Alondra de la Parra conducts. James Ehnes plays the violin concerto.

(Apparently the following story is false. Please see my post with the corrected history to these misrepresentations of violinist Iso Briselli, or visit the site Iso Briselli and the Barber Violin Concerto; Facts and Fiction.) The story behind the Barber concerto, as some of you may already know, is this: The first two movements were presented to the soloist, Iso Briselli, who declared them too easy for his virtuosic technique, after which Barber wrote the famously difficult third movement, which the soloist declared unplayable and not as musical as the fist two movements. Barber had it premiered by someone else, to the embarrassment of the young Briselli.

Barber Violin Concerto, clarinet part

Barber Violin concerto, clarinet part

I can attest to the difficulty of that third movement.

The photo at right shows the fiendish excerpt from that movement, where the two clarinets play an incredibly tricky and frightening passage at a very fast tempo, half note at 96 according to the part. (as usual, you can enlarge the photo by clicking on it)
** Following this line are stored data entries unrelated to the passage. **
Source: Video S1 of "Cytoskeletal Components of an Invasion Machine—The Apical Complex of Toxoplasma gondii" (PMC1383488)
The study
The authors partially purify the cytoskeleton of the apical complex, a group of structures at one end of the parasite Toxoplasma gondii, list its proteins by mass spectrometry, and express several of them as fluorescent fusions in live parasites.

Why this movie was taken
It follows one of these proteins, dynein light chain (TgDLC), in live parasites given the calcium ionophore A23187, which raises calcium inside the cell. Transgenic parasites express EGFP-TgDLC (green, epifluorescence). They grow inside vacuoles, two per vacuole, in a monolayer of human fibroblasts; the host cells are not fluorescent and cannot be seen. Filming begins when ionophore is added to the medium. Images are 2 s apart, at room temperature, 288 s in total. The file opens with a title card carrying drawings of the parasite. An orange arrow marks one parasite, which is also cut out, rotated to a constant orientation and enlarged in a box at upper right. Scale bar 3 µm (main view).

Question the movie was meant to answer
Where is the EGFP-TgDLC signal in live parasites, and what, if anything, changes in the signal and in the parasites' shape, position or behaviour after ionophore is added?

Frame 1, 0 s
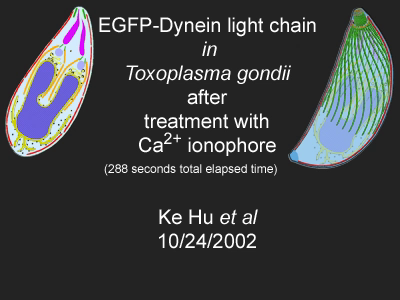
Toxoplasma gondii is a crescent-shaped intracellular parasite built around a polarized cytoskeleton, which the title-card drawings lay out. One drawing shows cortical microtubules fanning back from the apical end beneath the pellicle, with the conoid, a small barrel of tubulin fibres, at the tip. The other cuts through the cell to show club-shaped secretory organelles converging on that tip. Its U-shaped nucleus, with a lobe entering each of two internal scaffolds, indicates a parasite building two daughters inside itself.

From other work, a rise in parasite calcium triggers microneme secretion, conoid extension and actin-myosin gliding, which together drive egress from the host cell and invasion of a new one. A23187 bypasses upstream signals by raising calcium directly. Dynein light chain is a small dynein subunit that also binds other proteins, so EGFP-TgDLC marks where this subunit sits and does not by itself report motor activity. The experiment asks whether that location includes the apical complex, and whether the signal moves or changes as calcium activates the parasite.

No living parasite is shown yet, only the card, so resting signal, shape and position within the vacuole remain unknown; the drawings are schematics, not evidence of this protein's location.

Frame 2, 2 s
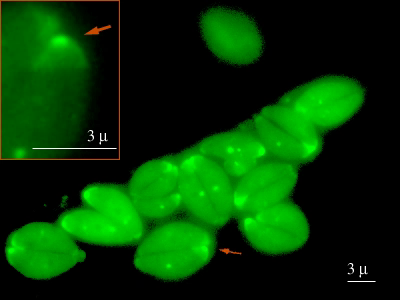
In these first seconds after ionophore addition the parasites still look intracellular and quiescent. Most sister pairs lie pressed side by side in compact ovals, with a thin dark seam where their surfaces meet, so this frame serves as the near-resting baseline.

EGFP-TgDLC is already concentrated at the apical end before any visible response. In the arrowed parasite, a bright spot sits at the very tip, where the conoid should be, above a fainter cap that ends at a fairly sharp posterior edge. That edge suggests the cap is anchored to the cortex rather than freely diffusing. The rest of the protein fills the cell body as a diffuse, probably cytosolic pool.

Many parasites also carry a discrete spot deeper in the body, and one shows two close together. These are probably centrosomes or spindle poles, the pair perhaps duplicated for division, though no second marker confirms this. No calcium response can be judged yet.

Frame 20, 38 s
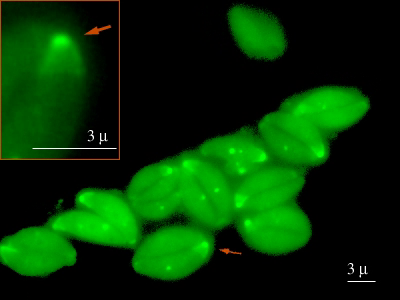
The parasites have begun to change shape but have not left their vacuoles. For about the first 22 s the arrowed parasite's apex keeps its broad dome, so the response starts after a lag; by 38 s it has narrowed to a steeper cone. The EGFP-TgDLC cap narrows with it, its base shrinking from roughly 2.0 to 1.65 µm, while the tip spot sits slightly farther ahead of the cap's rear edge. Because spot and cap deform together and both persist, the protein is probably held on the apical cytoskeleton rather than recruited there by calcium. Conoid extension would fit, but a change in tilt or focus could contribute and the conoid itself is not resolved.

Several other pairs also become more tapered, turning from ovals into lemon shapes, so the response is not unique to one cell. Sisters stay paired, and the deeper spots remain. The isolated pair shifts about 2–3 µm as a unit, without its members separating, which suggests movement of the vacuole or host cell rather than gliding.

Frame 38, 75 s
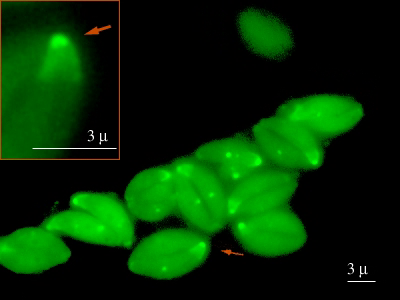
The arrowed parasite's apex keeps lengthening while both sisters remain in the vacuole, so the response is still a change of shape rather than motility. The distance from its EGFP-TgDLC tip spot to the cap's rear edge grows gradually from about 1.2 to 1.4 µm, while the base narrows only a little more, to about 1.5 µm. A spot advancing ahead of a persistent cap is what conoid extension would produce if TgDLC sits on the conoid, although a slow change in tilt could add to it.

A second parasite in the cluster supports this reading: its spot now stands out more clearly at the end of a narrower cap. Deeper spots hold their places, so there is no sign of TgDLC moving between compartments.

Pairs look more lens-shaped, but none separates or glides. The cluster drifts together by well under a micrometre, while the isolated pair moves the other way and blurs, probably from host-cell movement and loss of focus rather than loss of protein.

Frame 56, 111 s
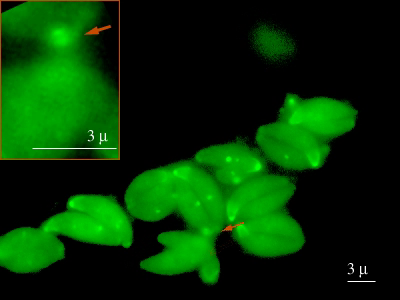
The arrowed pair has switched from slow reshaping to active movement, probably the start of egress. By 93 s a small knob projects ahead of the arrowed parasite's bright EGFP-TgDLC band, with the cap still behind it. This step favours conoid extension over the slow tilt considered earlier, and suggests that TgDLC rides on the conoid. Within the next 12–18 s the pair loses its oval outline. The two posterior ends splay apart, the arrowed apex advances 1–2 µm toward the neighbouring pair, and a blunt lobe about 3 µm long, probably the sister's front, pushes out sideways.

By 111 s the arrowed tip spot sits beyond a narrow neck, perhaps where the parasite squeezes through a membrane, although the membranes are invisible. Its cap blurs into the body, more likely through overlap and defocus than protein release.

At the far end of the cluster, another parasite extends a spot-tipped projection from about 105 s. Most other pairs remain closed, so the response is asynchronous, as expected if each parasite crosses its calcium threshold separately.

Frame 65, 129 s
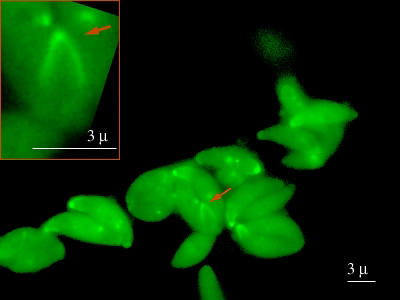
The arrowed pair is now breaking apart as its members move in different directions, consistent with motile egress. The sister squeezes through a narrow neck by about 121 s, and by 129 s it is separate and heading away, showing a tapered end. The arrowed apex creeps at under 0.1 µm/s until about 117 s, then speeds up to roughly 0.2 µm/s, advancing about 3 µm in all across the undisplaced neighbouring pair, so it probably passes above or below them. Its body narrows at a nearly fixed place as it moves through, suggesting an opening in an unseen membrane; actin-myosin gliding is the likely motor.

EGFP-TgDLC stays on the moving apex: the cap returns as a clear inverted V about 1.7 µm long, supporting defocus or overlap rather than release earlier. The tip spot stands out less by 129 s, from conoid retraction or a focus change. The two spots just ahead belong to the neighbours.

At the cluster's far end, the spot-tipped projection reaches about 3 µm and an adjacent pair splays open by 121 s. Other pairs remain closed.

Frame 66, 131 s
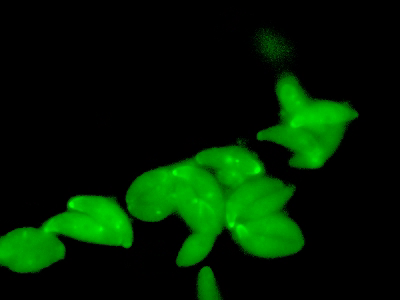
The arrowed parasite is still moving forward, and its rear now shows it. In 2 s the posterior end draws in by about half a micrometre toward the narrow neck, while the EGFP-TgDLC cap shifts ahead by roughly 0.3 µm. Both steps are close to the earlier speed of about 0.2 µm/s. The neck itself hardly moves, so the body is sliding through a fixed constriction rather than simply stretching, as expected if actin-myosin motility pulls it through a membrane opening that cannot be seen here.

The cap persists as an inverted V, so TgDLC remains on the apical cytoskeleton during movement. The enlarged view ends here, so whether the conoid is still extended can no longer be judged finely.

In the far cluster, the blunt end beside a bright spot pulls in by about 0.7 µm, probably another parasite starting to move. The sister's visible end barely shifts, and most other pairs and their spots are unchanged.

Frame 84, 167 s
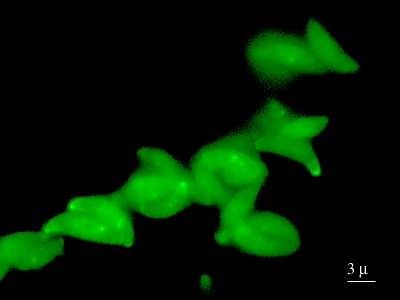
Egress has become widespread, and parasites now break out of several vacuoles within seconds of one another. The arrowed parasite's rear draws in by nearly 4 µm by 143 s, supporting passage of the whole body through an opening. The last micrometre or so slows to about 0.1–0.2 µm/s before it disappears among the other parasites by about 161 s, and overlap then hides its identity.

In the far cluster, the parasite whose blunt end was pulling in emerges on the opposite side. Its deep EGFP-TgDLC spot travels with it at roughly 0.3 µm/s, so the spot belongs to a structure held inside the body. It curves as it leaves and its front blurs, suggesting movement in depth, probably by actin-myosin motility. Another parasite enters from outside the field from 143 s.

A crescent left behind barely moves yet keeps a sharp tip signal and cap, so TgDLC retention at the apex does not depend on movement. The central pairs lose their ovals after about 155 s, while one neighbouring pair and a pair at the opposite end of the cluster stay closed: responses remain asynchronous under shared ionophore exposure.

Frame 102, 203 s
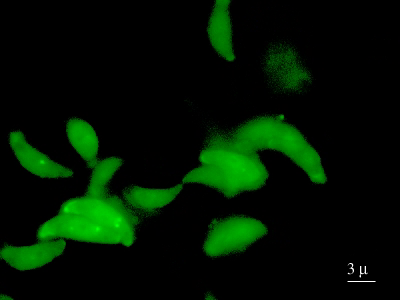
Egress has given way to free movement: the central vacuoles empty within about 20 s, and their parasites disperse as separate crescents at roughly 0.5 µm/s, about twice the earlier emergence speed. This is probably actin-myosin gliding with less confinement, although substrate and host membranes are invisible. One central body with paired spots does not disperse.

Travel is apex-first where polarity is clear. One parasite crossing toward the closed pair at the opposite end of the cluster leads with a sharp EGFP-TgDLC tip and cap at 185 s, and another emerges behind a capped cone at 191 s. The gliders curve and leave in different directions, so no shared flow carries them. A deep spot remains visible in the leftmost escaper; weaker caps elsewhere may reflect motion or focus.

Two full-length bodies meet at a thin point and advance together, either tethered or following the same path. The oval with a central seam now shows only one clear body, so its sister may have left or overlapped. The closed pair keeps its apical caps and deep spots unchanged, and the slow crescent still barely advances: calcium does not drive every parasite equally.

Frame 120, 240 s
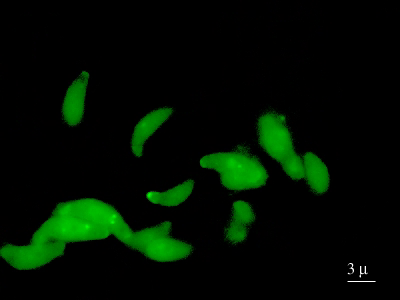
Parasites keep dispersing, and the bodies joined at a thin point now look tethered rather than merely following one path. Until about 215 s the partner pulls away while the small crescent is dragged roughly 3 µm, tail-first relative to its bright EGFP-TgDLC tip. The contact then breaks, and the crescent creeps back about 1 µm. In other work, sister parasites stay linked at their posterior ends through a residual body [PMC9103881], a plausible tether.

The partner probably emerges on the far side of the central body, where by 228 s a dumbbell-shaped body stands free, perhaps squeezed at an unseen membrane. Another parasite comes into view on the opposite side between 205 and 207 s, already 5–6 µm long behind a blunt bright tip, so it probably rose into focus rather than emerging at that moment. It pauses until 222 s, then glides along a curve at about 0.3–0.7 µm/s, as if its rear had been held back.

The nearly stationary crescent keeps its sharp cap, so apical TgDLC persists after egress. The closed pair at the end of the cluster keeps its seam and deep spots; the narrow extension beside it is probably the parasite that slid across it.

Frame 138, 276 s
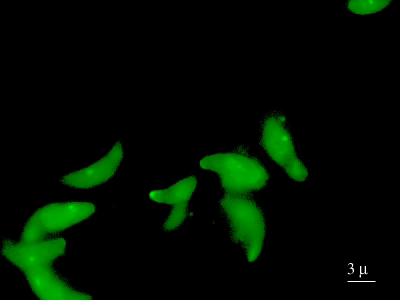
The last pair still showing a seam now breaks open, so even its late responders egress. From about 246 s one sister slides out, its deep EGFP-TgDLC spot accelerating from roughly 0.2 to 0.5 µm/s, and the seam vanishes. The other sister holds nearly still only until about 256 s, then follows the same way, about 2.3 µm by 270 s and 1.9 µm more by 276 s. Its paired spots stay close together and move with the body, as expected if they are anchored, perhaps on duplicated centrosomes.

Free parasites keep gliding, probably on actin-myosin. The leftmost carries a faint spot at its trailing tip at 240–260 s, opposite the bright apical tip that leads at 258 s. In other work EGFP-TgDLC also marks the basal complex [PMC2816694], so this is probably a third, posterior site. The parasite then curves around, reaching about 0.8 µm/s in the last 6 s; circular gliding is a standard *Toxoplasma* movement [PMC4711953]. Another glider crosses the nearly stationary crescent and appears to continue toward the dumbbell-shaped body, though overlap blurs their identities. The parasite beside the rightmost bodies vanishes by 252 s, probably leaving focus.

The stationary crescent keeps its bright apex and the central bodies barely move, so the calcium response remains uneven.

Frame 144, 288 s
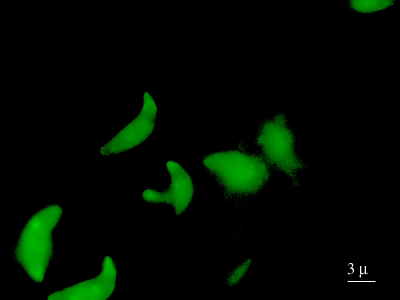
The parasites keep dispersing to the end, and in the left group three overlapping bodies come apart. One separates within about 4 s, then bends its pointed end away from its body axis. Another, the sister with paired spots, slides about 4 µm, its deep EGFP-TgDLC signal moving with it.

The lone glider advances at roughly 0.5 µm/s, probably still on actin-myosin. A parasite also leaves from beside the lower central body, its bright tip leading at about 0.4 µm/s. At 284 s the two parts span about 10 µm, longer than the 8–9 µm of a single free parasite, and the part left behind has its own spot, so this is more likely one parasite parting from another than a single body with a waist. The leaving one then shrinks to a sliver, probably by moving in depth. Another parasite slides across the small crescent, whose apex stays nearly in place.

The spots and caps of the central and rightmost bodies fade between 284 and 288 s as those bodies blur, while the left group sharpens, which indicates a focus shift rather than TgDLC release. Over the whole movie, calcium elevation is followed by apical extension, egress and gliding, with no clear relocation of TgDLC from the apex or deep spots. The movie does not test whether TgDLC drives any of these steps.

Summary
*Toxoplasma* leaves its host cell by pushing out its apical conoid and gliding, which in other work follows calcium-driven microneme secretion and actin-myosin activity. Here, ionophore raises calcium directly. At 2 s the sister parasites lie paired in closed ovals, with EGFP-TgDLC already at the apical tip and cap, in deeper spots and diffusely through the body. After a lag of about 22 s the arrowed apex narrows, and to 75 s its tip spot moves ahead of the cap. A knob projects by 93 s, probably the extending conoid. The arrowed pair splays by 111 s and separates by 129 s, each body squeezing through a narrow neck. Egress spreads to other vacuoles by 167 s. Around 185–203 s freed crescents disperse along curves at about 0.5 µm/s, probably by actin-myosin gliding. The last seamed pair opens from about 246 s, while a few parasites barely move. Fading at 284–288 s fits focus loss.

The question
The movie answers this partly. Location is clear at cell scale: EGFP-TgDLC marks the apical tip, a cap behind it and discrete deeper spots, above a diffuse pool (2–75 s). One glider also shows a faint spot at its trailing tip (240–260 s), where other work places TgDLC in the basal complex [PMC2816694]. Placing it on the conoid, centrosomes or basal complex is inference here, because no second marker is present. The signal shows no clear relocation: the tip spot moves ahead of the cap as the apex lengthens (38–93 s), and apical signal and deep spots travel with moving bodies (129–276 s). Shape change, egress and dispersal are clear (93–288 s). Without an untreated control, the movie cannot prove that ionophore caused them, nor does it test TgDLC function.

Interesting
First, parasites narrow at a nearly fixed place while sliding through it at about 0.2 µm/s (117–143 s), then move roughly twice as fast once free. The neck could be a tight membrane opening that resists exit. I am fairly confident about the constriction, less about the cause. Labelling vacuole and host membranes, or using perforin-deficient parasites, would test it.

Second, two bodies joined at a thin point moved together until about 215 s, one dragged tail-first before contact broke. A residual posterior connection may survive egress; a small fluorescent blob at the shared posterior end of one resting pair at 2 s could be such a residual body. Confidence is moderate, since overlap obscures identities; a residual-body or membrane marker would help.

Third, responses differ by minutes under shared ionophore. Paired deep spots occur in one member of the last seamed pair and in the central pair, part of which never disperses. Calcium uptake or division stage might set the delay. The asynchrony is clear, but the division link rests on two vacuoles. Imaging calcium with centrosome and daughter-bud markers across many vacuoles would separate these explanations.

Luckily, since both parts have the same notes, we have the choice of switching off playing sections.

But I would rather meet the challenge of playing the whole passage myself. The difficulty is not only the notes, but keeping track of the number of repetitions of the figure, which don't necessarily match up with the rhythms.

Naturally, I tackled it by first playing through it slowly, memorizing (the first rule of learning music) as quickly as possible the notes. I marked in the necessary fingerings, and noted the larger beats of the rhythms.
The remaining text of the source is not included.